**EXERCISE DETAILS**
What is needed is an exact reproduction of the lines in the records below, starting at the line with "Source: Supplemental Movie" and ending at the line with "Frame 32, 1.04 h", both included, and nothing else; pictures stay out.

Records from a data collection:
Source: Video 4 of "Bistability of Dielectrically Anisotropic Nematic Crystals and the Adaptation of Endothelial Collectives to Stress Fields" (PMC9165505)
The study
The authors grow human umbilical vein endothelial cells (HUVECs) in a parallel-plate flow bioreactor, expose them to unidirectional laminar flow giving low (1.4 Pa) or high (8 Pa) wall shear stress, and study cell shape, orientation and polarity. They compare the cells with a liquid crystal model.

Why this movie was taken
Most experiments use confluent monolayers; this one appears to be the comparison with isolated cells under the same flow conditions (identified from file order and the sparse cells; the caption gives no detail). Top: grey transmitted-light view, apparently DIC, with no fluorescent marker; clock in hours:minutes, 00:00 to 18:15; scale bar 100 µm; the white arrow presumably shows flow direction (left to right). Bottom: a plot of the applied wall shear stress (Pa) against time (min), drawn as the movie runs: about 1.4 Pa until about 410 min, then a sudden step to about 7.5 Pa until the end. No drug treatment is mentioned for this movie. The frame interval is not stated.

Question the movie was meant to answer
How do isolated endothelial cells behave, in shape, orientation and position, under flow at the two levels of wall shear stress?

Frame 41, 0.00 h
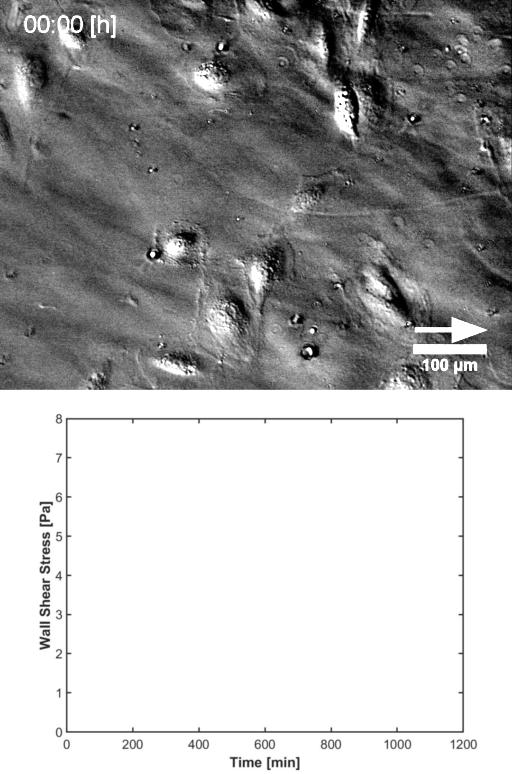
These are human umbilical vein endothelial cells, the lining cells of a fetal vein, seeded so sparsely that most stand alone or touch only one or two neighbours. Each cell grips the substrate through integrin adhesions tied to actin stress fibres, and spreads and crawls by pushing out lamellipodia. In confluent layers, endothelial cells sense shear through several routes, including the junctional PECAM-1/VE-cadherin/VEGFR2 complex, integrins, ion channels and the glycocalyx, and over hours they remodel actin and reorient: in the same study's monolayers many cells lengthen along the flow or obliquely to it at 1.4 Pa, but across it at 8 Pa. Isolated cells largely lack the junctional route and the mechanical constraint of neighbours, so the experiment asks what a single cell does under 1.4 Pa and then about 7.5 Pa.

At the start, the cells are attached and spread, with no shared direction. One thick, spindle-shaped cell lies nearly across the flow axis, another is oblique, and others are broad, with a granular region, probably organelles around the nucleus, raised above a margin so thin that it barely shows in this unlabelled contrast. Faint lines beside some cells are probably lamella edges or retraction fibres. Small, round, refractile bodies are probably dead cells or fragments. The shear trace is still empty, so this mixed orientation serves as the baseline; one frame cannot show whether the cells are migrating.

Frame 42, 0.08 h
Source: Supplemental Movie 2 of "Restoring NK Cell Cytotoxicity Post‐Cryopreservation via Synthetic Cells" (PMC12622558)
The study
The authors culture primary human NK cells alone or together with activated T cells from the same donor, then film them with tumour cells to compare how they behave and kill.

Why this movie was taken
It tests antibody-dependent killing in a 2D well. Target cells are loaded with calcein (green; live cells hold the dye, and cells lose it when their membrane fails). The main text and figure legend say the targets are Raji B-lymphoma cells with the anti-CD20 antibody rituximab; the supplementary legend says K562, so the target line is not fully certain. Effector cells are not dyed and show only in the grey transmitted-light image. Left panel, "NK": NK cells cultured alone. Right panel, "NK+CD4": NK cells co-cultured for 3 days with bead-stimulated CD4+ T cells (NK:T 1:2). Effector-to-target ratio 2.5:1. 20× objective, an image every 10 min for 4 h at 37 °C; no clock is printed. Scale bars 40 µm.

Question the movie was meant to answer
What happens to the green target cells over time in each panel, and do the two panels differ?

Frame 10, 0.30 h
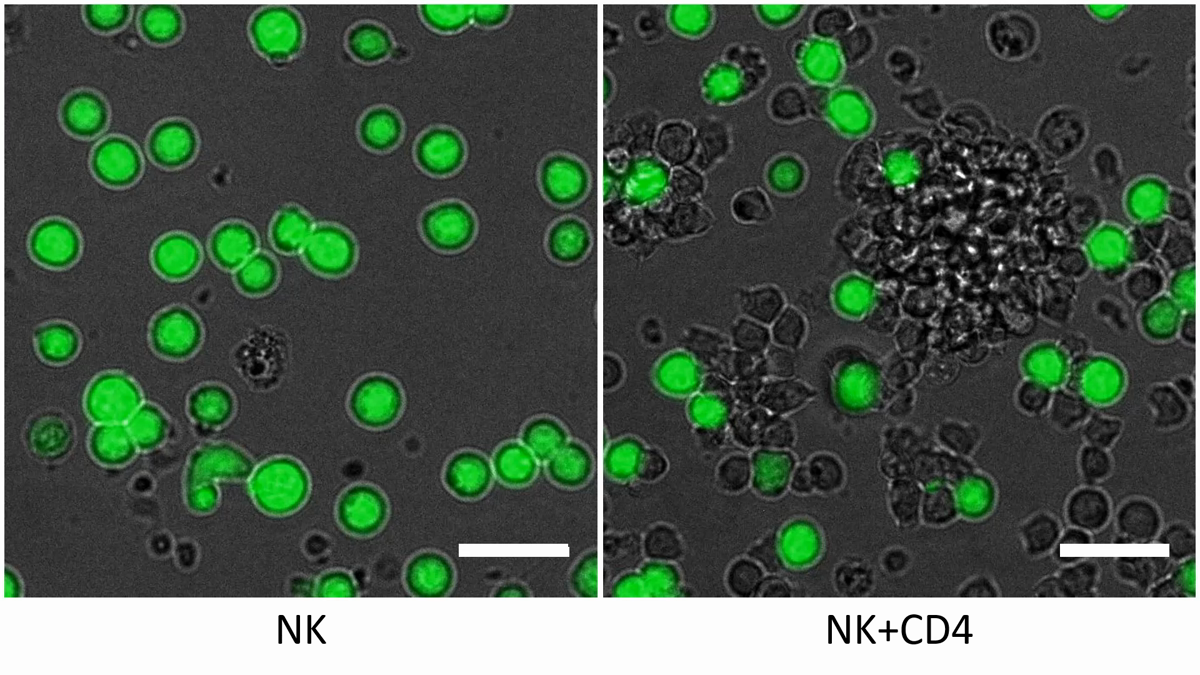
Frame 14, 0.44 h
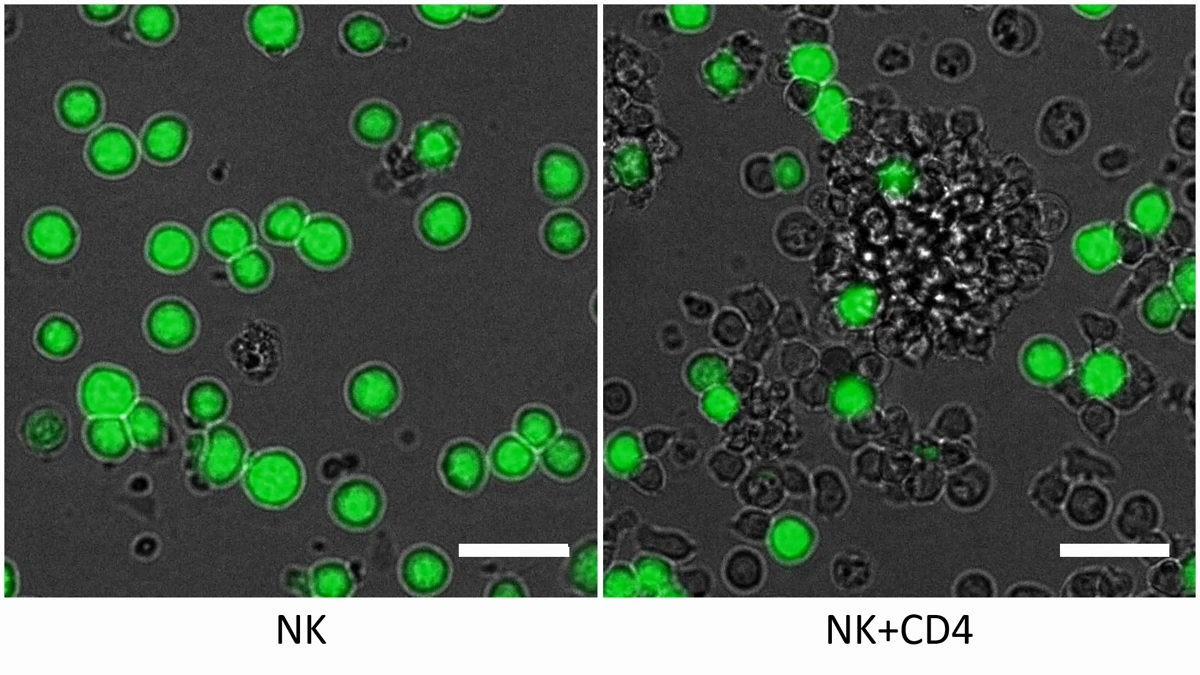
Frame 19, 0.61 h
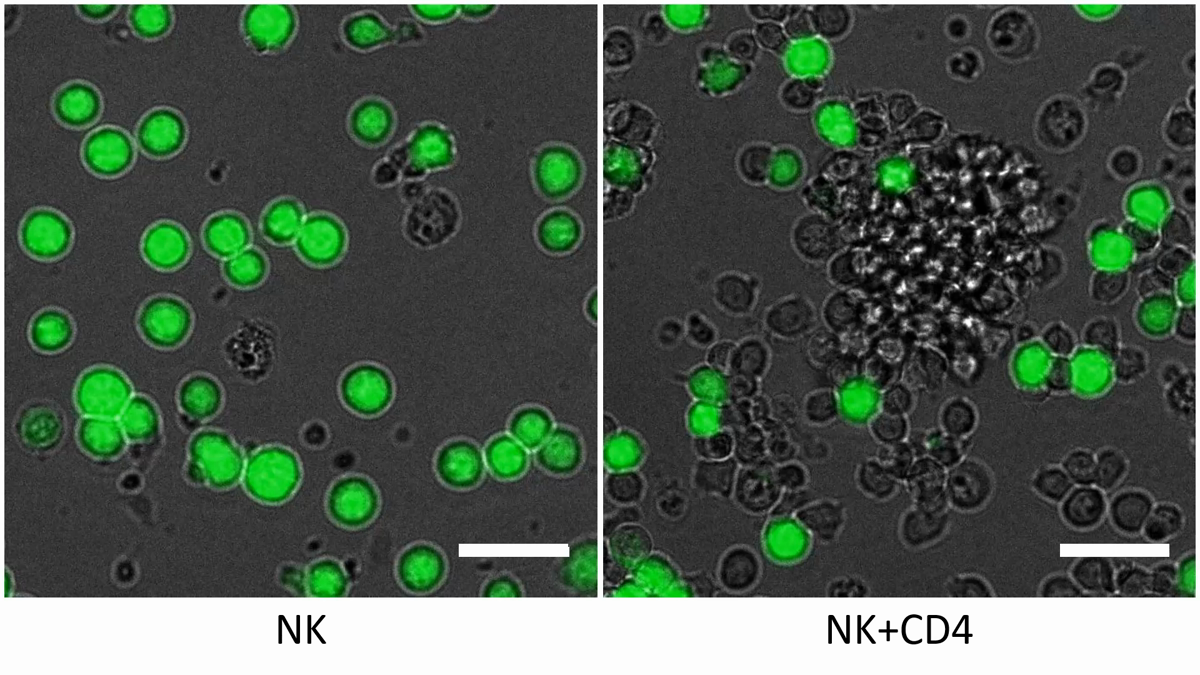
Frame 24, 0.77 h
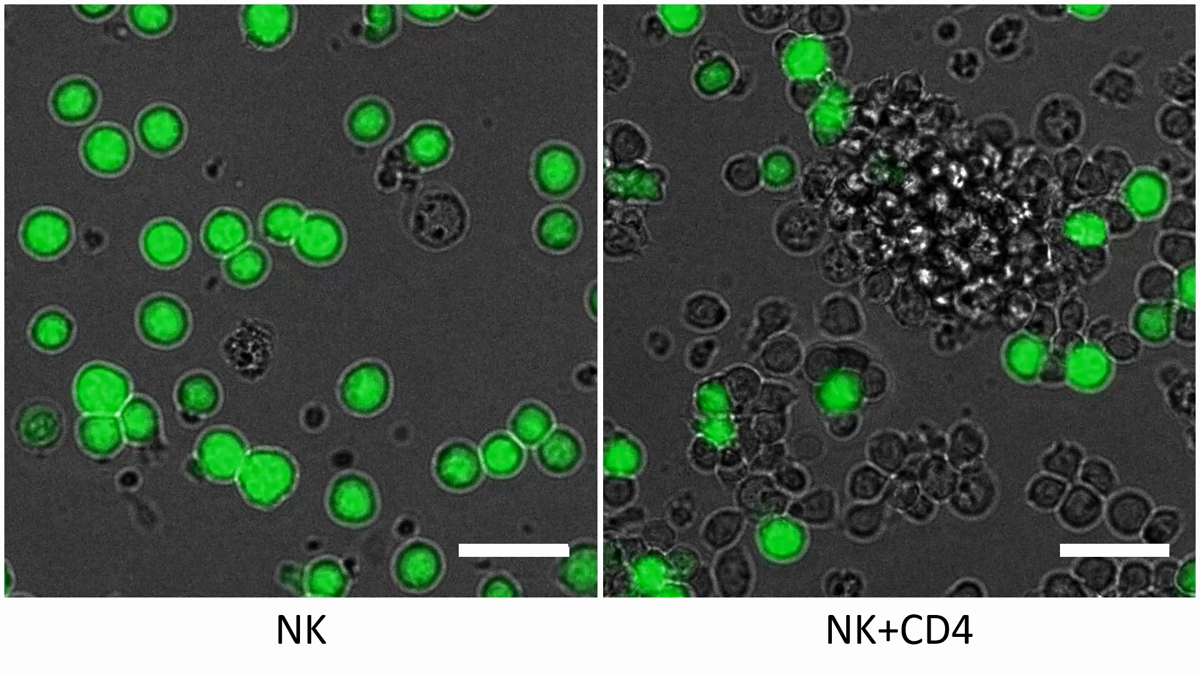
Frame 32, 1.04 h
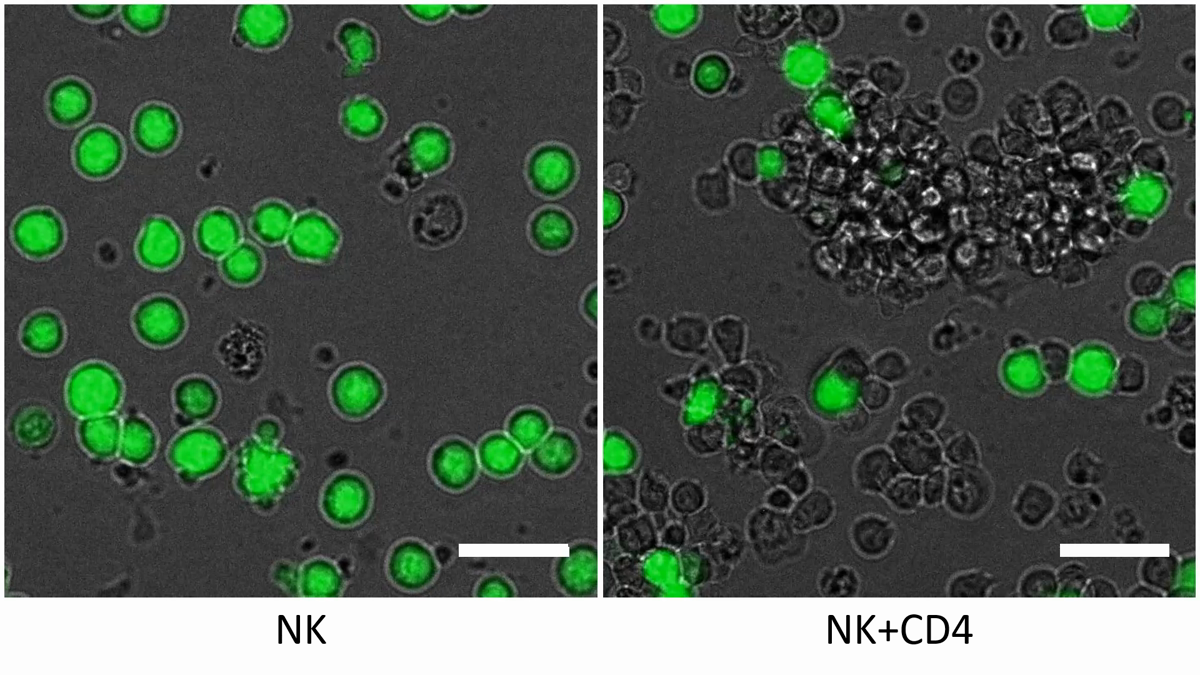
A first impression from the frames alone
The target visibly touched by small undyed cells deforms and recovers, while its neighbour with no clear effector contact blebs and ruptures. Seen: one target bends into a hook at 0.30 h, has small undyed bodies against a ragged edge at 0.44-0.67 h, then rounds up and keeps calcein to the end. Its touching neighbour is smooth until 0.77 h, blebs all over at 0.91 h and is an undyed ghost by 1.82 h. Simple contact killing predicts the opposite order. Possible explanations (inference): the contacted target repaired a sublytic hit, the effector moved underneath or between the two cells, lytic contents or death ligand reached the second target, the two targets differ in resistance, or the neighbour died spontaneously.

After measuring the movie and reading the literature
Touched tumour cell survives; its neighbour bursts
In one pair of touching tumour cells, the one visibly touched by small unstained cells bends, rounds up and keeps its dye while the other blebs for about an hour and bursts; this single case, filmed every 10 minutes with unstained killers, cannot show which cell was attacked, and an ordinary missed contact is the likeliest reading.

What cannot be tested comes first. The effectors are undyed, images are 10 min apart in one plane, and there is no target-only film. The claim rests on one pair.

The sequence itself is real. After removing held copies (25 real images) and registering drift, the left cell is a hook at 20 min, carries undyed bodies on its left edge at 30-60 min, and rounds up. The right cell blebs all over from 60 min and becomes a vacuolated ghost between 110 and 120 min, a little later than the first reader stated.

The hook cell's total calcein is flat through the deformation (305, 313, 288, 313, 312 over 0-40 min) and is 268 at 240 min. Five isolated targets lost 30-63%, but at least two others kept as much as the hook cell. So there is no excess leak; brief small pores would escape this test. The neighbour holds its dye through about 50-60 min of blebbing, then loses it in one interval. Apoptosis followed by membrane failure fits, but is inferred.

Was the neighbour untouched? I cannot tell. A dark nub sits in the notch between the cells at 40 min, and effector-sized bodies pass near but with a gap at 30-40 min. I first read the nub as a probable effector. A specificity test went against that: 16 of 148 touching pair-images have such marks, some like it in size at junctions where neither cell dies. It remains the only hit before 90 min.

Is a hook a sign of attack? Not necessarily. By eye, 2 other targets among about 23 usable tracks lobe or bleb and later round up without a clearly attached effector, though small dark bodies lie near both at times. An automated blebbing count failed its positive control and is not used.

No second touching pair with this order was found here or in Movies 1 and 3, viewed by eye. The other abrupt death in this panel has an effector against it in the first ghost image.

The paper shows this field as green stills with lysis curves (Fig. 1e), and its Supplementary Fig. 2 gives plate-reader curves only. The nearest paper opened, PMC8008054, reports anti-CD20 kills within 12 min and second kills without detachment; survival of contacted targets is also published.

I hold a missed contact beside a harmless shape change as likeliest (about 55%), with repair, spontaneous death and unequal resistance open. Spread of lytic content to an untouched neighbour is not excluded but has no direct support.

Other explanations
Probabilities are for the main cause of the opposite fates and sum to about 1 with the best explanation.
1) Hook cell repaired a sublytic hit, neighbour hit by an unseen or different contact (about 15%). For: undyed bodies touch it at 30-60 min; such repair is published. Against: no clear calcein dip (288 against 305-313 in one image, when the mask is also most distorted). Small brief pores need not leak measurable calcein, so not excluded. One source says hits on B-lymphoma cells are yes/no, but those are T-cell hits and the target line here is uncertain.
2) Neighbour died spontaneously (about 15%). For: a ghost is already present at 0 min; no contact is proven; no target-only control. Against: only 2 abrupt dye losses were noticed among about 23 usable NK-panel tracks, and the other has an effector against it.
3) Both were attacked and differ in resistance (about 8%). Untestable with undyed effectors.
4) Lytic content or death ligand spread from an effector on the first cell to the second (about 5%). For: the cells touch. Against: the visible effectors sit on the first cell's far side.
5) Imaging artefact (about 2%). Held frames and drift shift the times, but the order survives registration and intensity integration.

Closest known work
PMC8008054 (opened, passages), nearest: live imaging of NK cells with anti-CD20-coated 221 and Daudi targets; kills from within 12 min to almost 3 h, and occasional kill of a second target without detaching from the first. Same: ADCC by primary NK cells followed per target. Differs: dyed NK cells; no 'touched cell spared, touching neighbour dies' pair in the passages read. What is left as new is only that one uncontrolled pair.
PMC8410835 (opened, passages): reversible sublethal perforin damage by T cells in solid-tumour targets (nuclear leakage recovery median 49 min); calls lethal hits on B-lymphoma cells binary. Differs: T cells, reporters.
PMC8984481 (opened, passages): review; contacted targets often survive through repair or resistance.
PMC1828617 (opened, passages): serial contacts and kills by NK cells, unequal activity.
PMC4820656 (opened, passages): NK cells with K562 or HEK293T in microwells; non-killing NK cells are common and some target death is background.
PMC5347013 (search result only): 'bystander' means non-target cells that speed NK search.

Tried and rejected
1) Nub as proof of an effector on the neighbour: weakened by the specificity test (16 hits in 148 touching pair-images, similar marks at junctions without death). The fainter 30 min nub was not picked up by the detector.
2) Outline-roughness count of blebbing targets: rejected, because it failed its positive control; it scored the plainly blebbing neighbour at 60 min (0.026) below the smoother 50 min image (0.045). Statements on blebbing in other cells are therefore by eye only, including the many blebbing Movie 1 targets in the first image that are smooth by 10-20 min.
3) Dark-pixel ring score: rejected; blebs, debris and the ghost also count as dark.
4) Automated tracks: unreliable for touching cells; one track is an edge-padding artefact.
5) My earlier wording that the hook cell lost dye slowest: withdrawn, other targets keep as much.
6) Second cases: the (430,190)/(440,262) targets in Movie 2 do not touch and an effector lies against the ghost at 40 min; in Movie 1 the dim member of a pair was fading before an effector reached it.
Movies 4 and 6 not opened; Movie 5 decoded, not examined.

**TASK RESULT**
Source: Supplemental Movie 2 of "Restoring NK Cell Cytotoxicity Post‐Cryopreservation via Synthetic Cells" (PMC12622558)
The study
The authors culture primary human NK cells alone or together with activated T cells from the same donor, then film them with tumour cells to compare how they behave and kill.

Why this movie was taken
It tests antibody-dependent killing in a 2D well. Target cells are loaded with calcein (green; live cells hold the dye, and cells lose it when their membrane fails). The main text and figure legend say the targets are Raji B-lymphoma cells with the anti-CD20 antibody rituximab; the supplementary legend says K562, so the target line is not fully certain. Effector cells are not dyed and show only in the grey transmitted-light image. Left panel, "NK": NK cells cultured alone. Right panel, "NK+CD4": NK cells co-cultured for 3 days with bead-stimulated CD4+ T cells (NK:T 1:2). Effector-to-target ratio 2.5:1. 20× objective, an image every 10 min for 4 h at 37 °C; no clock is printed. Scale bars 40 µm.

Question the movie was meant to answer
What happens to the green target cells over time in each panel, and do the two panels differ?

Frame 10, 0.30 h
Frame 14, 0.44 h
Frame 19, 0.61 h
Frame 24, 0.77 h
Frame 32, 1.04 h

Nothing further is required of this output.